Nothing beyond the line containing "Why this movie was taken" should be printed; print each line exactly from the first line of the listing below through it.

*** Block opens ***

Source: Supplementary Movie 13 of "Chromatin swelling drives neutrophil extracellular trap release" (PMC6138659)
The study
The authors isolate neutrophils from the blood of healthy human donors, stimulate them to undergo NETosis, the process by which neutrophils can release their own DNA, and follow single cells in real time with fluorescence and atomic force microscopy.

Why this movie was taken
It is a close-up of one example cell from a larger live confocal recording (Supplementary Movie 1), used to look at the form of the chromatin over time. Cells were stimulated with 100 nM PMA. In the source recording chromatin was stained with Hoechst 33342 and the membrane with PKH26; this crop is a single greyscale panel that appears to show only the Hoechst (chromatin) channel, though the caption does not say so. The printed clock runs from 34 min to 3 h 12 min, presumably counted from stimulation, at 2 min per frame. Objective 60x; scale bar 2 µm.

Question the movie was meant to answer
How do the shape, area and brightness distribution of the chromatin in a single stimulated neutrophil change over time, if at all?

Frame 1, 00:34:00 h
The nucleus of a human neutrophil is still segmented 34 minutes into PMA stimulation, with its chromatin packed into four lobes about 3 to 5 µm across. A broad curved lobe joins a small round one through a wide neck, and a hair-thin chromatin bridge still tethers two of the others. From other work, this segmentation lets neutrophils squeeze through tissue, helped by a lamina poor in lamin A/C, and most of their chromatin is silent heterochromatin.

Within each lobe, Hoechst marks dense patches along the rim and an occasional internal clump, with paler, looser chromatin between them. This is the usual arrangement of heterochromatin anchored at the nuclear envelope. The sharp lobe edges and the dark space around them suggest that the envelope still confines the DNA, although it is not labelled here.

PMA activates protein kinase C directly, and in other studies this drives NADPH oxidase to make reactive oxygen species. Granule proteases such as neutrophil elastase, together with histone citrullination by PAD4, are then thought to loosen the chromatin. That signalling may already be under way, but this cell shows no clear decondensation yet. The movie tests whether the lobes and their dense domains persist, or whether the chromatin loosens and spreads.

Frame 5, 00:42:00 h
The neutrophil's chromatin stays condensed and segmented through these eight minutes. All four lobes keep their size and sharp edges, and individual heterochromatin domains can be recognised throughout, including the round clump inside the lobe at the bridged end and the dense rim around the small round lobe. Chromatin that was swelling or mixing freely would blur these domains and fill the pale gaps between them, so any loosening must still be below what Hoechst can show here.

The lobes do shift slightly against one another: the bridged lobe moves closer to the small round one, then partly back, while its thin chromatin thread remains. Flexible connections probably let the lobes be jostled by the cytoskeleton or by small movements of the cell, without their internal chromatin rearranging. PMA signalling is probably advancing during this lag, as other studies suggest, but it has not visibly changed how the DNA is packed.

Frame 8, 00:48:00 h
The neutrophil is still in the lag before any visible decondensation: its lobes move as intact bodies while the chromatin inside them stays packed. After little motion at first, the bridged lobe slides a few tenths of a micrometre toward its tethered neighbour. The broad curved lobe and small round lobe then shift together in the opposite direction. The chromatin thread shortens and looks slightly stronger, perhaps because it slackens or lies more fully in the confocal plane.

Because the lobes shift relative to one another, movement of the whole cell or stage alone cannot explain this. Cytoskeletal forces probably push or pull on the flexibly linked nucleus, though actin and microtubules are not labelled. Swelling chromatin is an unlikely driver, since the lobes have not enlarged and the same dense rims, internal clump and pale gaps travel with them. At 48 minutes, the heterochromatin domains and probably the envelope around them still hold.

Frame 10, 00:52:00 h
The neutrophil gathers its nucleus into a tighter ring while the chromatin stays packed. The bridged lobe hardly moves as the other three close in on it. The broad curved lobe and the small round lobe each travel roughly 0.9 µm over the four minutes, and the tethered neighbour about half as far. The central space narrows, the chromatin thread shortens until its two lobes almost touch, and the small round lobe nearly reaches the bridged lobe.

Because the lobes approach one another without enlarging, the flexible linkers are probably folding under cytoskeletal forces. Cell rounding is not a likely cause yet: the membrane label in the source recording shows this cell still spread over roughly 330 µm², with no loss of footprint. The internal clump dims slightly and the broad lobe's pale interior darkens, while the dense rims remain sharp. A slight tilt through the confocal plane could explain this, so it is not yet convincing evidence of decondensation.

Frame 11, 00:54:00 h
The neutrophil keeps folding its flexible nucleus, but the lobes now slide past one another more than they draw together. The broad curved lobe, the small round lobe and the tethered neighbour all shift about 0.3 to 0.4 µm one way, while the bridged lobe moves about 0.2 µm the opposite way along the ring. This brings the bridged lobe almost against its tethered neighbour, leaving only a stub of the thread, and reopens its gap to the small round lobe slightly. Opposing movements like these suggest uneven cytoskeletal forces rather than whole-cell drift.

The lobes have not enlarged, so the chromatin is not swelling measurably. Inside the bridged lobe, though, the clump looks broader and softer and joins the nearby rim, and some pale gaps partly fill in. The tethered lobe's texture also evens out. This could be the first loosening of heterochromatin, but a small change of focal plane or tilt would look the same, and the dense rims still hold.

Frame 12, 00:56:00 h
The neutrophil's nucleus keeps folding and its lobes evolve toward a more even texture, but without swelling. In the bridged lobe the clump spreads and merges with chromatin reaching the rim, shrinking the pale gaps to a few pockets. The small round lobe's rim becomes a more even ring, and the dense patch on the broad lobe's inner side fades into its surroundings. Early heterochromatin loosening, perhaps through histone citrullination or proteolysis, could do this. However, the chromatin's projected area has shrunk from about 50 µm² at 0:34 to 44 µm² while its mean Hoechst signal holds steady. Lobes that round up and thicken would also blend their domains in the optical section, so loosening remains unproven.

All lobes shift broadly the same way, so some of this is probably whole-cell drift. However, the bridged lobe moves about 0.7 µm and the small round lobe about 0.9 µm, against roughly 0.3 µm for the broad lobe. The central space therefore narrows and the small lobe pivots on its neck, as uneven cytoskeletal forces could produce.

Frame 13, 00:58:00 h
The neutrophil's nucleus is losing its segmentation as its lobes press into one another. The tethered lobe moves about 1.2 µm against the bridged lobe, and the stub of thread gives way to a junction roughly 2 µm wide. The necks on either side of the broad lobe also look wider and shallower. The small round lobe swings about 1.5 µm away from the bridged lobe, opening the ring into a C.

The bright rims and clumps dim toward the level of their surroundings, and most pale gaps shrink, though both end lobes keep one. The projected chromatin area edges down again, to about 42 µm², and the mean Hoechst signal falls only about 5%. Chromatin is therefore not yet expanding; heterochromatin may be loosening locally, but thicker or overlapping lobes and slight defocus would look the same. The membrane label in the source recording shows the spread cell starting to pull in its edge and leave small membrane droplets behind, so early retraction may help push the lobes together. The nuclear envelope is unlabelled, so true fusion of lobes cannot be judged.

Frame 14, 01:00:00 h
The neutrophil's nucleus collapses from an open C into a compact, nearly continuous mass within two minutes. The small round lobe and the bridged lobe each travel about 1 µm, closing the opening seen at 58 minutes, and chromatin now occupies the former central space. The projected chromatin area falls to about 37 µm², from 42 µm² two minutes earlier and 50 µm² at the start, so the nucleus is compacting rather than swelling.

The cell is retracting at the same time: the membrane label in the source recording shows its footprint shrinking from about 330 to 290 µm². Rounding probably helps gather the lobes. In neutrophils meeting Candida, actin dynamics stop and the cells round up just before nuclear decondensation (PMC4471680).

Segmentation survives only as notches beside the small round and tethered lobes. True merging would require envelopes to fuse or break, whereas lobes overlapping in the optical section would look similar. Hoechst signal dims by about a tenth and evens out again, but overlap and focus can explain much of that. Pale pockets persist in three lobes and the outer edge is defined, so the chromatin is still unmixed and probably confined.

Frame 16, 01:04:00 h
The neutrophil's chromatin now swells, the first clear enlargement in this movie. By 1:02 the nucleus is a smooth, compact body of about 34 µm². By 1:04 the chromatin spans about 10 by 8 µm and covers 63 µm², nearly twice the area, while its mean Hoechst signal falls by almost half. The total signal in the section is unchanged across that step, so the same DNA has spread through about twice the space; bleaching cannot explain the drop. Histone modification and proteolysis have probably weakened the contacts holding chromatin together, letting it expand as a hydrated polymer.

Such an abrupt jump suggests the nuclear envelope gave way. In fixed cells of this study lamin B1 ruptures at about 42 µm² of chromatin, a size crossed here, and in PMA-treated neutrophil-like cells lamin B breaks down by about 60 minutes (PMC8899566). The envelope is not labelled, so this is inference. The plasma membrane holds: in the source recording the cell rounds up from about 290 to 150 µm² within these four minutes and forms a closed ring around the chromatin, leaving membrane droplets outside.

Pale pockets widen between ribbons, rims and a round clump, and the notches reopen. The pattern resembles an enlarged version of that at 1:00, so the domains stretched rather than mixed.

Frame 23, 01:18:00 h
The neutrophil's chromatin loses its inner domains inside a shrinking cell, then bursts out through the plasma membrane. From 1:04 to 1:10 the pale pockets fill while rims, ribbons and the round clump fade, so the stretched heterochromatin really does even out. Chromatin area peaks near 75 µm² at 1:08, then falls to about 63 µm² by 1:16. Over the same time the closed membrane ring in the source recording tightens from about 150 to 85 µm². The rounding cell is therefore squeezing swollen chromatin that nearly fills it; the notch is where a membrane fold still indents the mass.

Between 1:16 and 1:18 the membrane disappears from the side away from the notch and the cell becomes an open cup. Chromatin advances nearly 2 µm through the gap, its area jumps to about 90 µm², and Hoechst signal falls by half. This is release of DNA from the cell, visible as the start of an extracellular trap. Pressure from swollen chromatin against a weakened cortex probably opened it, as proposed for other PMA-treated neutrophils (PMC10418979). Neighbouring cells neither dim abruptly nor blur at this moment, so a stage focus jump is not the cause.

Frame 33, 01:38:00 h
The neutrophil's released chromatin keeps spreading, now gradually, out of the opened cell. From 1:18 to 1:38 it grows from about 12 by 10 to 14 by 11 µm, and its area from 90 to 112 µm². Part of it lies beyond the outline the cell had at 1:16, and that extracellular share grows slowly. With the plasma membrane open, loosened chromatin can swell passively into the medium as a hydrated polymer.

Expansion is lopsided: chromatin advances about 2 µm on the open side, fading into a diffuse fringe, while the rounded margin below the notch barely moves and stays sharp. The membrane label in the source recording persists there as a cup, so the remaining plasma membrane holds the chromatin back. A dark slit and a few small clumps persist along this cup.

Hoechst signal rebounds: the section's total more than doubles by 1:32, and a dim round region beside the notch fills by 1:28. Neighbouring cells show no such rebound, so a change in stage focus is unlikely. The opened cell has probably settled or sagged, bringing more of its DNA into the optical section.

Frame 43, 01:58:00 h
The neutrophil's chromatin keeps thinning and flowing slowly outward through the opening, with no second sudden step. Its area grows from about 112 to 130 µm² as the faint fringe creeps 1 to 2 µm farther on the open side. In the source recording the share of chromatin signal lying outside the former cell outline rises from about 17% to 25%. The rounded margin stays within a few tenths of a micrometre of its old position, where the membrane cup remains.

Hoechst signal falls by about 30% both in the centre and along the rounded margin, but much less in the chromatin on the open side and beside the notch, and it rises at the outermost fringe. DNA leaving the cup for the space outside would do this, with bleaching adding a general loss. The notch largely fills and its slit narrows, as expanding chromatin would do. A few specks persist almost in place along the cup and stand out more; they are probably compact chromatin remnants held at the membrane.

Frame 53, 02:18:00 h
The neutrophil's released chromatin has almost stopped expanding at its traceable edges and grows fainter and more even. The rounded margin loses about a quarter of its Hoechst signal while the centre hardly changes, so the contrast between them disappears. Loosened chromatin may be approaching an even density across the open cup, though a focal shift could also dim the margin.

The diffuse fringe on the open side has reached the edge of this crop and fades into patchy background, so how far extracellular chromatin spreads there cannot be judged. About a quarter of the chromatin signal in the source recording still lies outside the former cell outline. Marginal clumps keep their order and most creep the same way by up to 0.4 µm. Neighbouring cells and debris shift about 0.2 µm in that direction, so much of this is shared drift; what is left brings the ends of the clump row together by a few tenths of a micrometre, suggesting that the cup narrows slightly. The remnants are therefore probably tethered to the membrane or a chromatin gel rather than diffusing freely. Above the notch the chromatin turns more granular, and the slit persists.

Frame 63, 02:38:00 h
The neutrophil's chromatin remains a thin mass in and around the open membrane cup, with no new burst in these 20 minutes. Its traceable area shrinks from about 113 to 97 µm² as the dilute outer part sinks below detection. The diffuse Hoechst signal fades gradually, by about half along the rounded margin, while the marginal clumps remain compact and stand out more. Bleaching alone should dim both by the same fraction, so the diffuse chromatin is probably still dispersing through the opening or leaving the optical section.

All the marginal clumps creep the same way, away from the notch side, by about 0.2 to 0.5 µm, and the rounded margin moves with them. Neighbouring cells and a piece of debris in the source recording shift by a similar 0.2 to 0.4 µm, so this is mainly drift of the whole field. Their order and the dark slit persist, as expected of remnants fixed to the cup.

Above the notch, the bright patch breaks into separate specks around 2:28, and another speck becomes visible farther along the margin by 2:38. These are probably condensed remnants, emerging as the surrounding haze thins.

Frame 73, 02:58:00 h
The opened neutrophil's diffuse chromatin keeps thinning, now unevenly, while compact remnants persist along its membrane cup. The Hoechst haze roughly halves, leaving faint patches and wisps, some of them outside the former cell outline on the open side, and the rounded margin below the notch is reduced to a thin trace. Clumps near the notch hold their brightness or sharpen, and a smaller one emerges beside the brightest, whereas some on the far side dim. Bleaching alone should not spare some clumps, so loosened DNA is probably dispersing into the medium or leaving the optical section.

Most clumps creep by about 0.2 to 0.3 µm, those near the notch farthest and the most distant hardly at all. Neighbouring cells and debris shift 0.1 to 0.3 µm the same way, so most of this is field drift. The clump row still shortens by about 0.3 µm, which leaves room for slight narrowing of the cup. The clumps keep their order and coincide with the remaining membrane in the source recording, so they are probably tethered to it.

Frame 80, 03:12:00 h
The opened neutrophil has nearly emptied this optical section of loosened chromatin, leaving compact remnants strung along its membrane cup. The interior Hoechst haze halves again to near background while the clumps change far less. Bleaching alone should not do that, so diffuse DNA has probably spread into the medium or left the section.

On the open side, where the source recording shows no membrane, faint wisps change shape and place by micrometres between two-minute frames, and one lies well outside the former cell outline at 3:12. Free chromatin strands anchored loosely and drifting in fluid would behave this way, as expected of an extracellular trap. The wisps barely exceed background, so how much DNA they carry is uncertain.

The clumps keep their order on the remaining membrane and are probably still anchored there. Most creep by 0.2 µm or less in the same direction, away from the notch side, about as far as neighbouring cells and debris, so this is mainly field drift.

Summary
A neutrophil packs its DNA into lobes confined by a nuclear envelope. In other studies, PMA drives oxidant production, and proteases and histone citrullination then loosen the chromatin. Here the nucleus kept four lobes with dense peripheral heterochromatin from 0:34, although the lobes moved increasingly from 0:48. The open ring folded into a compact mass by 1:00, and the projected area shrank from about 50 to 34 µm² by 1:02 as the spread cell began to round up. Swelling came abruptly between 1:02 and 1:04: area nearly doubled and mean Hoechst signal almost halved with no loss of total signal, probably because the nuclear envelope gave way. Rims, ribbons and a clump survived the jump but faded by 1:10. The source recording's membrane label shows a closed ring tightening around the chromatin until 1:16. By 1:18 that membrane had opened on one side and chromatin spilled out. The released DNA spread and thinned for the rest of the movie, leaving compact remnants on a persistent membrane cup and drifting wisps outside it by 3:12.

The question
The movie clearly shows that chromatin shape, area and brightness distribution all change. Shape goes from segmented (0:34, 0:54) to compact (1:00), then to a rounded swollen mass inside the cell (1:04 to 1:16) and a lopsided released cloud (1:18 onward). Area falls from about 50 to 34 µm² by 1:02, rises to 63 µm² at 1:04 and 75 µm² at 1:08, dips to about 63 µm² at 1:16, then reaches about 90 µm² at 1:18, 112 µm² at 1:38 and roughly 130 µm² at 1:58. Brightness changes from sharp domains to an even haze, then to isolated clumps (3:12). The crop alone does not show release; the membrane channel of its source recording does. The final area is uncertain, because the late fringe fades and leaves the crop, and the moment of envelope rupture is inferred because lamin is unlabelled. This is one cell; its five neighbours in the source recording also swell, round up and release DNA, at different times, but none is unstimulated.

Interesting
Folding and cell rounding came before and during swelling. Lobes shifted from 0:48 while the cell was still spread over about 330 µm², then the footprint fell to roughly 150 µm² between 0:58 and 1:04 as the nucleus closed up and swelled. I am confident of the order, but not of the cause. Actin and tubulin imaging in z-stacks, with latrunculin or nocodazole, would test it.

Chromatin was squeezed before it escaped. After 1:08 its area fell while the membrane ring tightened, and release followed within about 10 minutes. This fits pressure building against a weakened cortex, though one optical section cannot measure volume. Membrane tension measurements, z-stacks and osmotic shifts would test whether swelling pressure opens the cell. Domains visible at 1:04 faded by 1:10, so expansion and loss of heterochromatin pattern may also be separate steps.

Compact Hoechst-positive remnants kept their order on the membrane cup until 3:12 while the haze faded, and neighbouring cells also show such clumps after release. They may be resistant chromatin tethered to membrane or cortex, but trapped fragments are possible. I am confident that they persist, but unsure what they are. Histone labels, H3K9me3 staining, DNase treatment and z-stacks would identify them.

*** Block closes ***

RESPONSE TO THIS TASK:
Source: Supplementary Movie 13 of "Chromatin swelling drives neutrophil extracellular trap release" (PMC6138659)
The study
The authors isolate neutrophils from the blood of healthy human donors, stimulate them to undergo NETosis, the process by which neutrophils can release their own DNA, and follow single cells in real time with fluorescence and atomic force microscopy.

Why this movie was taken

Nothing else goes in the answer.